Ehemalige politische Gefangene aus Tibet äußerten tiefe Besorgnis um ihre einstigen Mitgefangenen, die wegen ihrer Beteiligung an den Protesten während des Besuches der UN-Delegation im Oktober 1997 und der EU-Troika im Mai 1998 in den besonders strengen "Straftrakt" von Drapchi kamen. Die Haftbedingungen in dieser als "tsonkhul" (Haftbereich) neun bekannten Einheit sind die härtesten in der ganzen Anstalt, und die meisten der dortigen Gefangenen werden als Strafe dafür, daß sie wegen ihrer politischen "Verbrechen" oder ihrer Teilnahme an friedlichen Protesten keine angemessene Reue zeigten, den extrem strengen Bedingungen unterworfen.

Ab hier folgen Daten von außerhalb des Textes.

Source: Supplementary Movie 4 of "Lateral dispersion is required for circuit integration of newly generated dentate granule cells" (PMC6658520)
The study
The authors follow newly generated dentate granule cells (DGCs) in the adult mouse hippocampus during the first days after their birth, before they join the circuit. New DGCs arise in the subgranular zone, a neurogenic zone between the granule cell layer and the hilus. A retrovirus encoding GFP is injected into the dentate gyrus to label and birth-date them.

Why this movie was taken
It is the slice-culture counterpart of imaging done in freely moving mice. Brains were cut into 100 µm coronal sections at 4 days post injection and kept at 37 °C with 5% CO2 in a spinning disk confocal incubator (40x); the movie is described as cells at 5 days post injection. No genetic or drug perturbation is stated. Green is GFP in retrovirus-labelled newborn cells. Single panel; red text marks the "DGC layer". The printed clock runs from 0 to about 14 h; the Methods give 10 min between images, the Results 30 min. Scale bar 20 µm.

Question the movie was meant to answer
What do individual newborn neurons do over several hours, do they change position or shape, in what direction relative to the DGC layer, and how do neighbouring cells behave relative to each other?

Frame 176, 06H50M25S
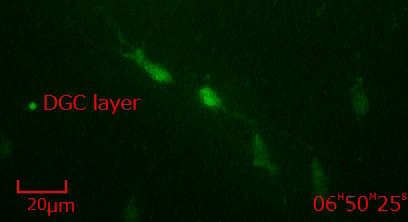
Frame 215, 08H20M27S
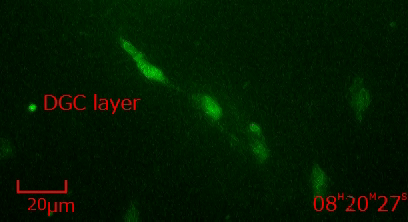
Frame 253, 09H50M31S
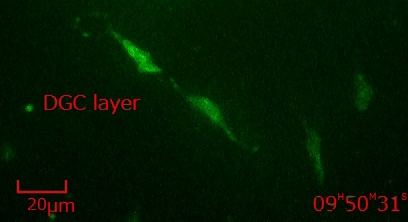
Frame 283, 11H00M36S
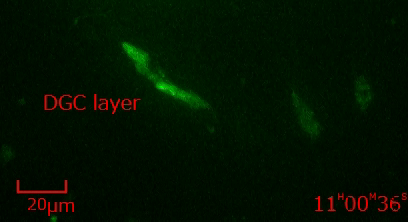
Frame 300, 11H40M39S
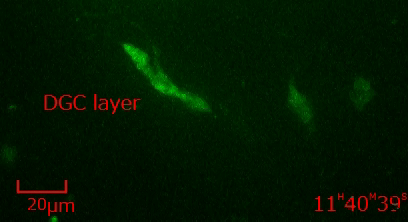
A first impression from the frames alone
A living neuroblast sends a process to its dying neighbour, then turns back once the remains are gone. Frames: a thin strand already runs from the partner to the front of the rear cell at about 6h40-7h10. After the rear cell becomes rounded bodies (8h-8h40), the partner builds a thicker, beaded backward process reaching close to them (8h40-9h30), and its cell contents bulge the same way. The last ball seems to shift about 2-3 µm toward the process before it disappears. At 9h50 a speck sits near the process tip, a few µm from where the ball was. By 10h20 the process is mostly lost, and the partner then moves the opposite way. Established: doublecortin-positive neuronal progenitors in adult neurogenic niches have been reported to engulf apoptotic neighbours, alongside microglia. Inference: the process may sense, clear or take a cue from the corpse, rather than only mark reversed migration. If so, one newborn neuron may pause its migration to handle a dead sibling. Reuse of the older trailing strand, and clearance by unlabelled microglia, remain strong alternatives.

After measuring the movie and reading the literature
Newborn neuron's rear process passes a dying neighbour
In one event, a newborn neuron put out a long rear process beside a neighbour that was breaking up; a similar process also appeared twice when no remains were present, so the movie does not show that it was reaching for or clearing the corpse.

What this movie cannot show comes first. Whether a young neuron senses or clears a dying sibling needs depth, a death marker, labelled microglia and several deaths. Here there is one death, one partner and one projected view.

The death itself is clear. The rear cell, cell 3 of Fig. 1g, stays elongated to 7:10, condenses, rounds at 8:00 and becomes two bodies by 8:20. The upper is scraps at 8:50; the lower ball is last seen at 9:30. Unequal bodies vanishing one after the other argue for fragmentation, not division.

The partner's rear process is real too. It was longest at 8:40, about 33 µm from the soma centre, but ran some 7 µm from the lower fragment's centre and ended beyond it. It then shortened while the ball remained. In the last image with the ball its bright tip was 13 µm away. The soma moved only 2-3 µm: a pause, not a reversal.

Is the process tied to the remains? A count gave a mixed answer. A process of at least 10 µm beyond the soma appeared in 6 of 10 images with remains, against 7 of 37 without. That favours a link, as do its onset about 30 min after rounding, the ball's 4.7 µm move toward the partner, and a speck joined to the process by a faint thread at 9:50. The partner's signal also rose as the ball vanished, though only 1.8 sd. But these are successive images of one episode. Counted as episodes, two of three lacked remains: one began before the neighbour rounded, and one, the longest at 30.8 µm, came at 13:00, over three hours after the remains had gone. That later cell may be the partner or its companion, as the two had been in close contact.

I infer normal process cycling beside a cell dying in culture as the likeliest account (about 72%). Use of the track left by the dead cell is a rival that needs no recognition. A true response is about 9-10%. How the remains were lost is untested; microglia are the reported phagocytes here, and the target of neuroblast phagocytosis is described as undetermined.

The paper says half its slice cells died, but Fig. 1g stops at 6:30, and neither its text passages nor its supplementary figures describe the process. The other four movies cannot test it. Z-stacks with labelled microglia, and backward processes counted with and without dying neighbours across many cells, would decide it.

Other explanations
A. Unlabelled microglia remove the remains (about 60% as the route of loss; compatible with the best explanation). For: reported as the phagocytes of dying newborn cells in this zone. Against: no marker; the ball's loss within 10 min could also be rupture or leaving the imaged volume. Dim haze at 12:00-14:00 cannot be identified.

B. Partner senses or takes up the remains (about 10%; uptake alone about 4%). For: 6/10 images against 7/37, ball movement, speck on a faint thread, 1.8 sd signal rise. Against: bypass path, 13 µm gap, process of equal length without remains, no cup seen; 1 event.

C. The gap or track left by the dead cell permits extension without recognition (about 15%). For: timing and shared axis. Against: strand before death.

D. Division (under 5%). Against: unequal, shrinking bodies vanishing separately.

E. Artefact of drift, bleaching or repeated frames (under 5% for the death). Background steady at 19-24 from 6:00 to 10:50. A focus shift remains possible for the last ball's sudden loss.

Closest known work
Nearest: PMC3977558 (opened), a review: ELMO1 knockout effects on neurogenesis were ascribed to reduced phagocytic activity of neuroblasts, but their target is undetermined and apoptotic newborn SGZ cells are exclusively phagocytosed by microglia in physiological conditions. Same niche and idea; no live event. Left as new: only one uncontrolled live sequence of a process beside a dying sibling. The original ELMO1 paper was searched for, not found, not read.
PMC6658520 (source, opened): same cluster, death in text, no process described.
PMC7044727 (opened): microglia degrade apoptotic newborn cells.
PMC3312890 (opened): migrating neurons touching corpses in culture died, and astrocytes engulfed; here the partner survives.
PMC5335612 (opened): processes of postnatally born granule cells extend and retract normally; older cells, slower sampling, no corpse.

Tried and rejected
Signal transfer from ball to partner: 1.8 sd step, 6% over three images; not significant. Speck carried back to the partner: spots at 10:40 and 11:00 cannot be linked across gaps. Microglial shadow by smoothing: only unidentifiable dim haze. Left-speck drift tracker failed, so the right cell was used. Low-threshold tips merge with the bodies at some times and were not used there. Equal frequency of the process with and without remains: not found; it was more frequent with remains, so I no longer argue from frequency.

Tagna Jigme Zangpo, der betagte Lehrer, der insgesamt 32 Jahre im Gefängnis verbrachte, ehe er im März 2002 aus gesundheitlichen Gründen entlassen wurde, war die letzten 8 Monate seiner Haftzeit als Strafe für sein friedliches Aufbegehren in Drapchi im August 2001 in diesen Straftrakt verbannt worden. Der jetzt in der Schweiz lebende Jigme Zangpo erläutert: "Wir nannten sie die finsteren Zellen. So viele Häftlinge sind in diesen winzigen dunklen Zellen jener Einheit eingeschlossen. Ich mache mir große Sorgen um sie".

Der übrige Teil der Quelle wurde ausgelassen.